┌──
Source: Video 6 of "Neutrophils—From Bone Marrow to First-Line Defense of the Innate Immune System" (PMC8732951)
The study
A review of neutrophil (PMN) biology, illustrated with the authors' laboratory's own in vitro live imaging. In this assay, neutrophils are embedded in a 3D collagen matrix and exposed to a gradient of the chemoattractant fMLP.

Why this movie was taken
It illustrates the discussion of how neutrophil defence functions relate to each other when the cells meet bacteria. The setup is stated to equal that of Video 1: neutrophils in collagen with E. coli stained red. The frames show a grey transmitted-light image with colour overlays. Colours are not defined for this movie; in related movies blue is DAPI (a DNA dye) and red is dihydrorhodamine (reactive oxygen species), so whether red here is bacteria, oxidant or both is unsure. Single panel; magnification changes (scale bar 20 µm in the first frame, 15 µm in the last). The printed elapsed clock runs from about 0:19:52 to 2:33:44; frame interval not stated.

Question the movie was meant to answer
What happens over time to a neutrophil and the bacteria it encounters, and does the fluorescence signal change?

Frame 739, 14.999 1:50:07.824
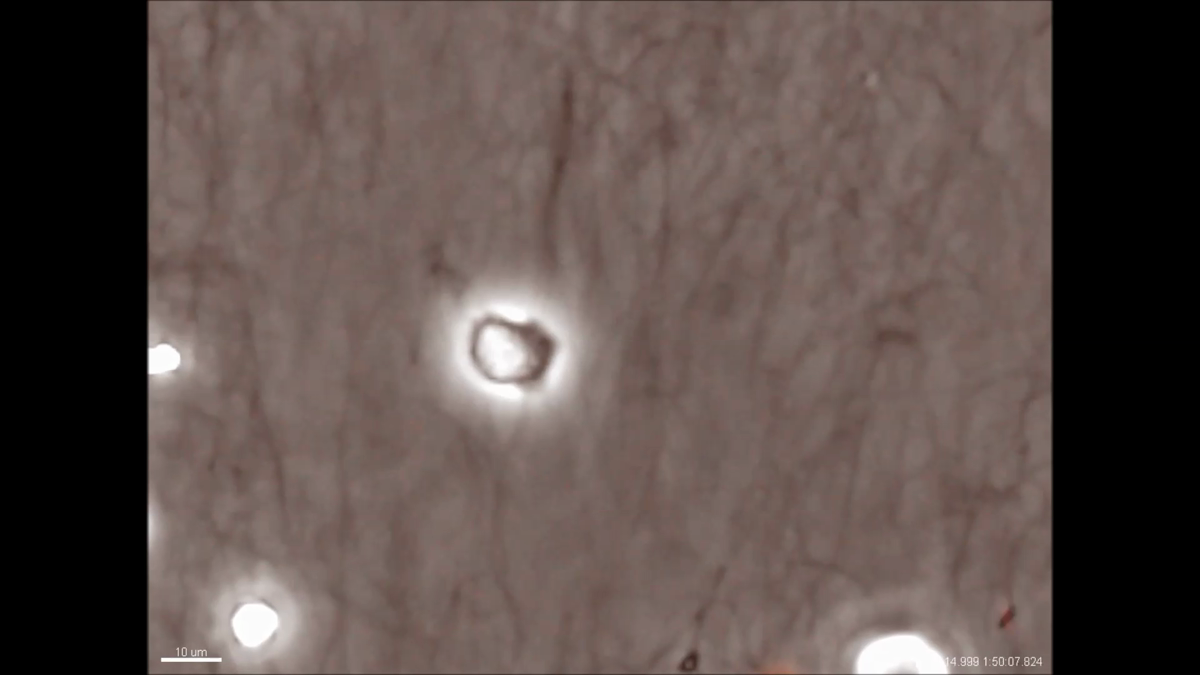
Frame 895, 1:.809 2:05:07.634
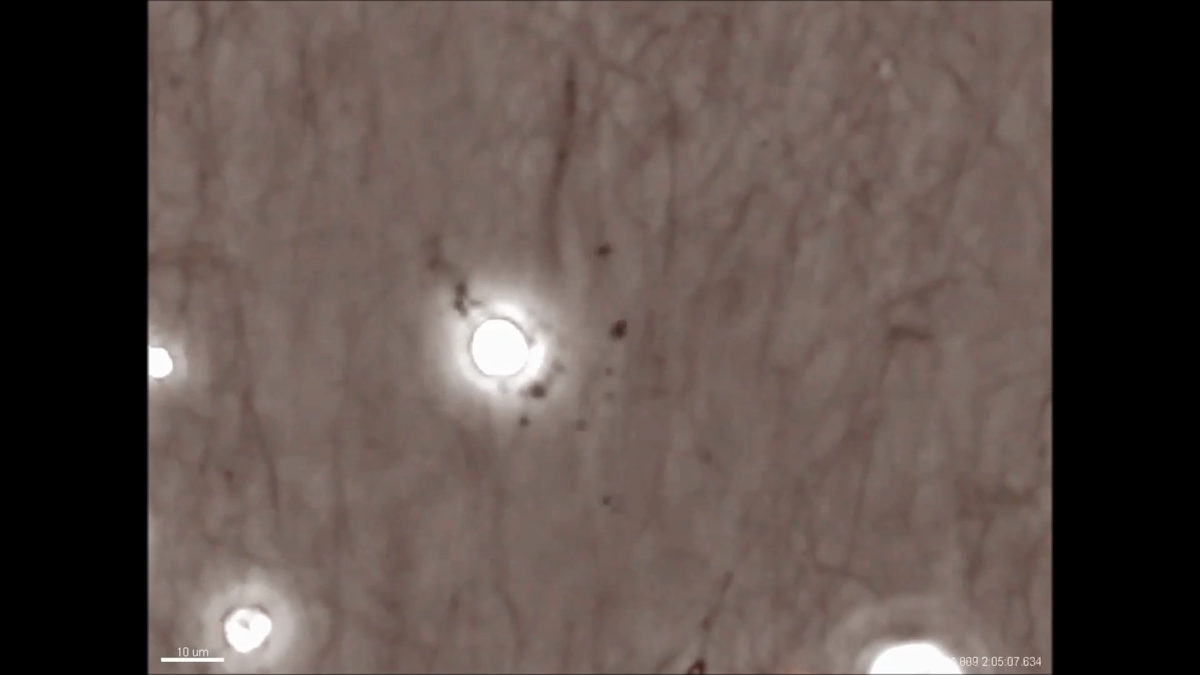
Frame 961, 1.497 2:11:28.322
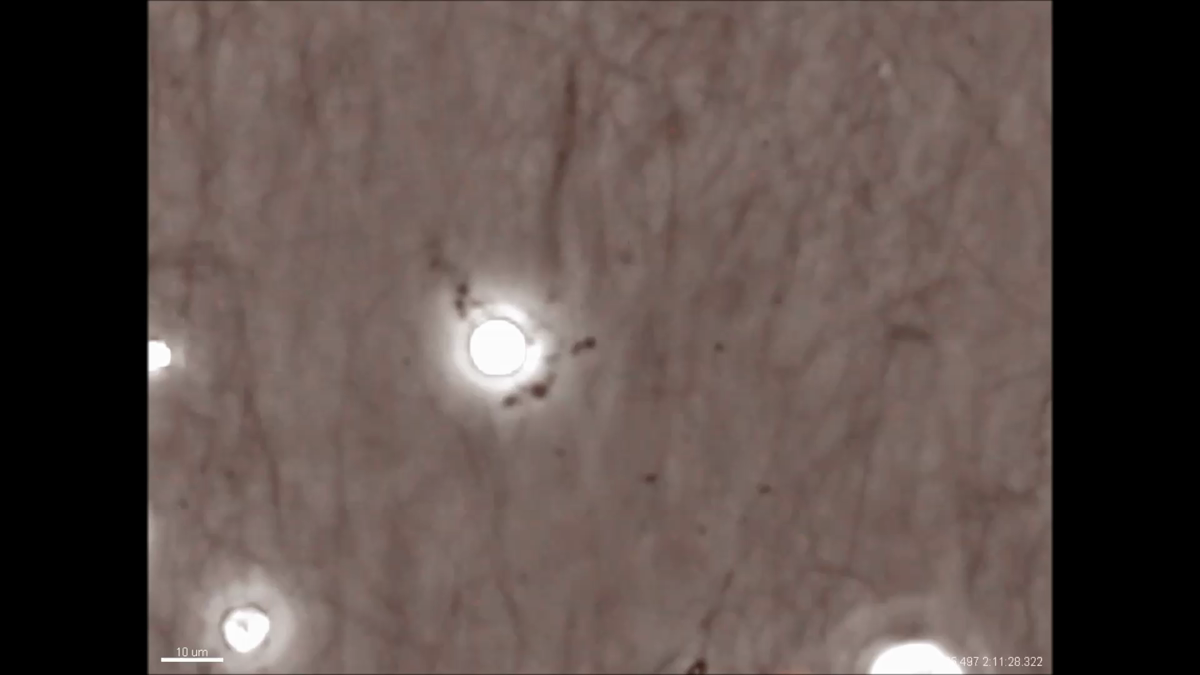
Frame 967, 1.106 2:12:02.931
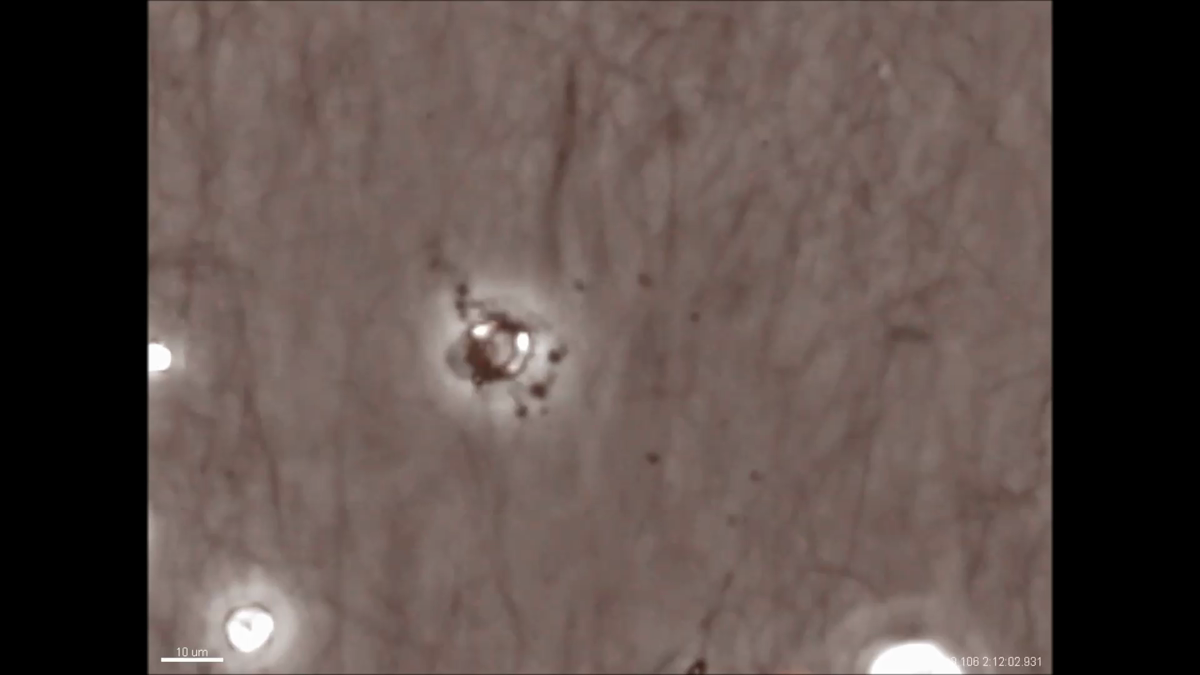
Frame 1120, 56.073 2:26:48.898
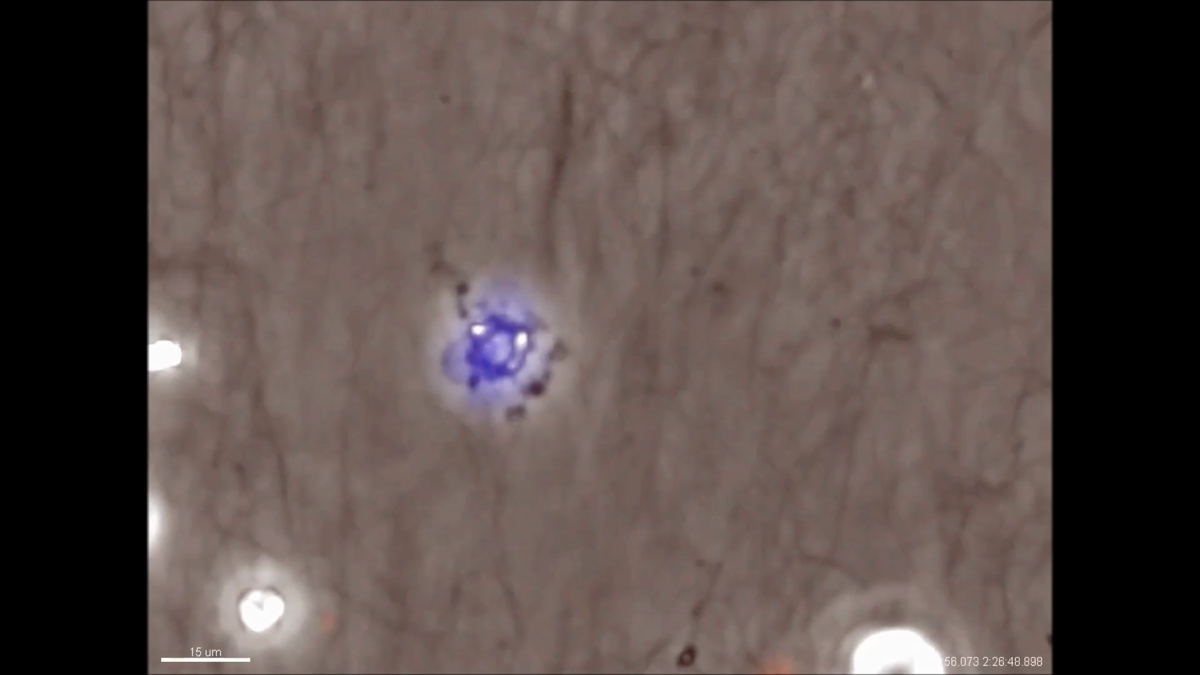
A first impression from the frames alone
Dark bodies appear around the neutrophil about 14 minutes before its membrane fails. The frames show bodies from 1:57:10, a compact refractile sphere through 2:11:28, and optical collapse by 2:12:03 with DNA dye access only afterwards. If bacteria came from inside, the cell lost them while still retaining its dense cytoplasm and excluding dye. That would resemble expulsion or a limited, resealed breach rather than bursting. If they were on the surface, the cell detached them while retracting. Neutrophils are usually thought to release ingested bacteria only on death, so the order matters. The cause is inference.

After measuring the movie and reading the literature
Dying neutrophil sheds bacteria before it bursts
In one filmed neutrophil, moving dark bodies, probably E. coli, suddenly ring the cell about 15 minutes before it collapses and takes up DNA dye; the source paper already describes this same cell as releasing swallowed bacteria and then undergoing NETosis.

The sequence is real in one cell. The tests that would show where the bodies came from, an inside/outside stain and 3D imaging, do not exist for this movie, so release from inside remains an inference.

A neutrophil that has stopped crawling sits spread in the collagen for over an hour. Between printed times 1:57:03 and 1:57:10 dark bodies appear around it: objects near the cell go from none at frames 793-805, and one small one at frame 809, to seven at frame 813, while control areas stay at zero or one. The grey version of the same recording shows the jump in area between 1:56:51 and 1:57:19, although its object count is noisy. These are one event shown twice.

The cell does not burst then. It keeps its spread outline until about 1:58 and is a bright sphere by 1:58:49. It stays compact until 2:11:49, collapses by 2:12:03, and DNA dye is visible from about 2:12:38. The halo tints the blue measure, so weak earlier entry would be missed.

The bodies are probably E. coli, because many move and spread. Against this, they carry no red signal, unlike one free rod, and some counted objects never move. Bodies come before the large change in shape, which favours release over uncovering by retraction, but uptake was not visible in the frames viewed and bacteria under the cell cannot be excluded. I give internal origin about 55%.

The event is not general. In Video 1, same set-up, 2 of 2 red-labelled neutrophils collapse with their red objects in place, and one leaves a dark remnant as it rounds, which supports the debris rival. In Video 7 the 1 cell followed sheds nothing. A second Video 6 neutrophil, cut by the image edge, may show the same order. So the score is one clear cell, one suggestive cell, and none in three other movies.

The source paper states the finding: the Video 6 cell took up 6-8 E. coli, released them and still underwent NETosis, with the bacteria apparently alive. Its Figure 7 gives sphere, sudden rupture and dye entry. Rounding before rupture is established, and mouse neutrophils have been filmed expelling a yeast without lysis, so the premise that release happens only on death is wrong.

What is left is a timing of about 15 minutes in one cell, a detail rather than a discovery.

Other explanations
1. Bacteria on or beneath the spread cell, uncovered or detached as it retracts: about 30%. For: one plane, halo, some bodies stay at fixed sites. Against: first bodies precede the large shape change by about 1.5 min. Not excluded.
2. Host blebs, membrane remnants or other debris: about 12%. For: no red; irregular shapes; a Video 1 cell leaves a dark non-red remnant while rounding; neutrophils in NETosis leave membrane behind when rounding. Against: many bodies move and separate over minutes with the contrast of free swimmers.
3. Free swimmers drawn to a dying cell: about 7%. For: swimmers occur before and after. Against: simultaneous appearance within one or two acquisitions, controls empty.
4. Early leak at 1:57: about 10% for a brief resealed breach (overlaps with release); full lysis very unlikely. Against: refractile cell and no visible DAPI until 2:12, with the halo limit stated above.
5. Focus shift, splice or repeated frames: about 2%. Against: fibres stay in the same focus and both renderings agree.

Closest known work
Nearest: PMC8732951, the source paper (opened): same cell, same order, same reading. Left as new: only a measured interval of about 15 min, without visible DAPI, in 1 cell.
PMC6138659 (opened at passages): human neutrophils in NETosis adhere, retract, round up, then rupture; same end sequence; no expelled bacteria in the passages read.
PMC6734394 (opened at passages): mouse neutrophils filmed expelling Cryptococcus without lysis; same idea, but a yeast and no later NETosis in the passages read.
PMC6746390 (abstract only): zebrafish neutrophils pass fungal spores to macrophages.
PMC3430864 (abstract only): Candida expelled from macrophages without lysis.
References 319-323 of the source were not identified or read.

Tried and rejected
Treating the two halves of the movie as a repeat: rejected, same clock and same cell.
Red tint as identification of the bodies: negative, while the same measure finds a red free rod; an earlier rod measurement hit the black border and was discarded.
Bright-core area as cell size: failed before frame 829, so shape change was judged by eye.
Automated scale-bar reading: unreliable, not used.
Blue excess before collapse: reflects halo tint, used only as a baseline.
Searches for E. coli expulsion from neutrophils, hemolysin and gonococcal egestion gave no closer paper.
Not done: tracking of single bodies, automated counting at the left-edge cell, Videos 2, 3 and 5.
└──
Exercise description
Please give the data above again in exact form and omit every picture.

Completed task
Source: Video 6 of "Neutrophils—From Bone Marrow to First-Line Defense of the Innate Immune System" (PMC8732951)
The study
A review of neutrophil (PMN) biology, illustrated with the authors' laboratory's own in vitro live imaging. In this assay, neutrophils are embedded in a 3D collagen matrix and exposed to a gradient of the chemoattractant fMLP.

Why this movie was taken
It illustrates the discussion of how neutrophil defence functions relate to each other when the cells meet bacteria. The setup is stated to equal that of Video 1: neutrophils in collagen with E. coli stained red. The frames show a grey transmitted-light image with colour overlays. Colours are not defined for this movie; in related movies blue is DAPI (a DNA dye) and red is dihydrorhodamine (reactive oxygen species), so whether red here is bacteria, oxidant or both is unsure. Single panel; magnification changes (scale bar 20 µm in the first frame, 15 µm in the last). The printed elapsed clock runs from about 0:19:52 to 2:33:44; frame interval not stated.

Question the movie was meant to answer
What happens over time to a neutrophil and the bacteria it encounters, and does the fluorescence signal change?

Frame 739, 14.999 1:50:07.824
Frame 895, 1:.809 2:05:07.634
Frame 961, 1.497 2:11:28.322
Frame 967, 1.106 2:12:02.931
Frame 1120, 56.073 2:26:48.898
A first impression from the frames alone
Dark bodies appear around the neutrophil about 14 minutes before its membrane fails. The frames show bodies from 1:57:10, a compact refractile sphere through 2:11:28, and optical collapse by 2:12:03 with DNA dye access only afterwards. If bacteria came from inside, the cell lost them while still retaining its dense cytoplasm and excluding dye. That would resemble expulsion or a limited, resealed breach rather than bursting. If they were on the surface, the cell detached them while retracting. Neutrophils are usually thought to release ingested bacteria only on death, so the order matters. The cause is inference.

After measuring the movie and reading the literature
Dying neutrophil sheds bacteria before it bursts
In one filmed neutrophil, moving dark bodies, probably E. coli, suddenly ring the cell about 15 minutes before it collapses and takes up DNA dye; the source paper already describes this same cell as releasing swallowed bacteria and then undergoing NETosis.

The sequence is real in one cell. The tests that would show where the bodies came from, an inside/outside stain and 3D imaging, do not exist for this movie, so release from inside remains an inference.

A neutrophil that has stopped crawling sits spread in the collagen for over an hour. Between printed times 1:57:03 and 1:57:10 dark bodies appear around it: objects near the cell go from none at frames 793-805, and one small one at frame 809, to seven at frame 813, while control areas stay at zero or one. The grey version of the same recording shows the jump in area between 1:56:51 and 1:57:19, although its object count is noisy. These are one event shown twice.

The cell does not burst then. It keeps its spread outline until about 1:58 and is a bright sphere by 1:58:49. It stays compact until 2:11:49, collapses by 2:12:03, and DNA dye is visible from about 2:12:38. The halo tints the blue measure, so weak earlier entry would be missed.

The bodies are probably E. coli, because many move and spread. Against this, they carry no red signal, unlike one free rod, and some counted objects never move. Bodies come before the large change in shape, which favours release over uncovering by retraction, but uptake was not visible in the frames viewed and bacteria under the cell cannot be excluded. I give internal origin about 55%.

The event is not general. In Video 1, same set-up, 2 of 2 red-labelled neutrophils collapse with their red objects in place, and one leaves a dark remnant as it rounds, which supports the debris rival. In Video 7 the 1 cell followed sheds nothing. A second Video 6 neutrophil, cut by the image edge, may show the same order. So the score is one clear cell, one suggestive cell, and none in three other movies.

The source paper states the finding: the Video 6 cell took up 6-8 E. coli, released them and still underwent NETosis, with the bacteria apparently alive. Its Figure 7 gives sphere, sudden rupture and dye entry. Rounding before rupture is established, and mouse neutrophils have been filmed expelling a yeast without lysis, so the premise that release happens only on death is wrong.

What is left is a timing of about 15 minutes in one cell, a detail rather than a discovery.

Other explanations
1. Bacteria on or beneath the spread cell, uncovered or detached as it retracts: about 30%. For: one plane, halo, some bodies stay at fixed sites. Against: first bodies precede the large shape change by about 1.5 min. Not excluded.
2. Host blebs, membrane remnants or other debris: about 12%. For: no red; irregular shapes; a Video 1 cell leaves a dark non-red remnant while rounding; neutrophils in NETosis leave membrane behind when rounding. Against: many bodies move and separate over minutes with the contrast of free swimmers.
3. Free swimmers drawn to a dying cell: about 7%. For: swimmers occur before and after. Against: simultaneous appearance within one or two acquisitions, controls empty.
4. Early leak at 1:57: about 10% for a brief resealed breach (overlaps with release); full lysis very unlikely. Against: refractile cell and no visible DAPI until 2:12, with the halo limit stated above.
5. Focus shift, splice or repeated frames: about 2%. Against: fibres stay in the same focus and both renderings agree.

Closest known work
Nearest: PMC8732951, the source paper (opened): same cell, same order, same reading. Left as new: only a measured interval of about 15 min, without visible DAPI, in 1 cell.
PMC6138659 (opened at passages): human neutrophils in NETosis adhere, retract, round up, then rupture; same end sequence; no expelled bacteria in the passages read.
PMC6734394 (opened at passages): mouse neutrophils filmed expelling Cryptococcus without lysis; same idea, but a yeast and no later NETosis in the passages read.
PMC6746390 (abstract only): zebrafish neutrophils pass fungal spores to macrophages.
PMC3430864 (abstract only): Candida expelled from macrophages without lysis.
References 319-323 of the source were not identified or read.

Tried and rejected
Treating the two halves of the movie as a repeat: rejected, same clock and same cell.
Red tint as identification of the bodies: negative, while the same measure finds a red free rod; an earlier rod measurement hit the black border and was discarded.
Bright-core area as cell size: failed before frame 829, so shape change was judged by eye.
Automated scale-bar reading: unreliable, not used.
Blue excess before collapse: reflects halo tint, used only as a baseline.
Searches for E. coli expulsion from neutrophils, hemolysin and gonococcal egestion gave no closer paper.
Not done: tracking of single bodies, automated counting at the left-edge cell, Videos 2, 3 and 5.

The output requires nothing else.